统计与管理学院2015年学术报告第17期
【主 题】 Incorporation of Sparsity Information in Large-scale Multiple Two-sample T Tests
【报告人】 Professor 刘卫东
上海交通大学
【时 间】 2015年5月8日(星期五)10:30-11:30
【地 点】 上海财经大学统计与管理学院大楼1208室
【语 言】 英文
【摘 要】 Large-scale multiple two-sample Student's T testing problems often arise from the statistical analysis of scientific data. To detect components with different values between two mean vectors, a well-known procedure is to apply the Benjamini and Hochberg (B-H) method and two-sample Student's T statistics to control the false discovery rate (FDR). In many applications, mean vectors are expected to be sparse or asymptotically sparse.When dealing with such type of data, can we gain more power than the standard procedure such as the B-H method with Student's T statistics while keeping the FDR under control? The answer is positive. By exploiting the possible sparsity information in mean vectors, we present an uncorrelated screening-based (US) FDR control procedure, which is shown to be more powerful than the B-H method. The US testing procedure depends on a novel construction of screening statistics, which are asymptotically uncorrelated with two-sample Student's T statistics.
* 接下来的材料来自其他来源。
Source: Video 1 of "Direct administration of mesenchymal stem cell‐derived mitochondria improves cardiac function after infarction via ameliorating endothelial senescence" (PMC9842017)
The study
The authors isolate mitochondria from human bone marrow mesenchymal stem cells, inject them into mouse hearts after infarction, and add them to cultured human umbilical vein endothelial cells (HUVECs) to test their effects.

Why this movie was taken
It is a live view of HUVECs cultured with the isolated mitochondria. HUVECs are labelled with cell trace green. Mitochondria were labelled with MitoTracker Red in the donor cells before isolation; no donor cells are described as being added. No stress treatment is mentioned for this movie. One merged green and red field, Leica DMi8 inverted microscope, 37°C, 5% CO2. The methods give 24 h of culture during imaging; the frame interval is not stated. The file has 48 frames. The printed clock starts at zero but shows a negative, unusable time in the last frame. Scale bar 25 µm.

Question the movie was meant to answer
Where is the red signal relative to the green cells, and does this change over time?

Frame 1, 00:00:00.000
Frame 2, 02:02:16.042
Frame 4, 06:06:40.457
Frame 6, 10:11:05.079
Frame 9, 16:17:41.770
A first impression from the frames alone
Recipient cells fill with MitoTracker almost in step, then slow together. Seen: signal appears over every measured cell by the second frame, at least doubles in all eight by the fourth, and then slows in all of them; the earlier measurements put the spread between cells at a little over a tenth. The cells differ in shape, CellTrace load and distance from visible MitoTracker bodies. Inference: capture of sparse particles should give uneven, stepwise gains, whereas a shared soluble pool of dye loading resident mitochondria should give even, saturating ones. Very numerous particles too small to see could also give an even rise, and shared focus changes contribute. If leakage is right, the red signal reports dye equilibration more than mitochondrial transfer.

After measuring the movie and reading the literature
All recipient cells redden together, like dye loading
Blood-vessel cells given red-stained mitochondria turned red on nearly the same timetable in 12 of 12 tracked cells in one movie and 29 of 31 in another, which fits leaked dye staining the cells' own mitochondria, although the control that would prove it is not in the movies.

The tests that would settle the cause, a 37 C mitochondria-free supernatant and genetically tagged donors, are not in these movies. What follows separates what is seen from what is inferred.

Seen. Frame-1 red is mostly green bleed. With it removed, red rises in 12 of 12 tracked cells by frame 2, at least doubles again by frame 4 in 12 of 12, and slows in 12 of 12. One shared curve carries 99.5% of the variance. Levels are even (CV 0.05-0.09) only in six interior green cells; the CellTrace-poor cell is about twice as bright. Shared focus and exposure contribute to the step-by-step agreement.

The US testing procedure is different from some existing testing following screening methods (Reiner, et al., 2007; Yekutieli, 2008) in which independence between screening and testing is crucial to control the FDR, while the independence often requires additional data or splitting of samples. An inadequate splitting of samples may result in a loss rather than an improvement of statistical power. Instead, the uncorrelated screening US is based on the original data and does not need to split the samples. Theoretical results show that the US testing procedure controls the desired FDR asymptotically. Numerical studies are conducted and indicate that the proposed procedure works quite well.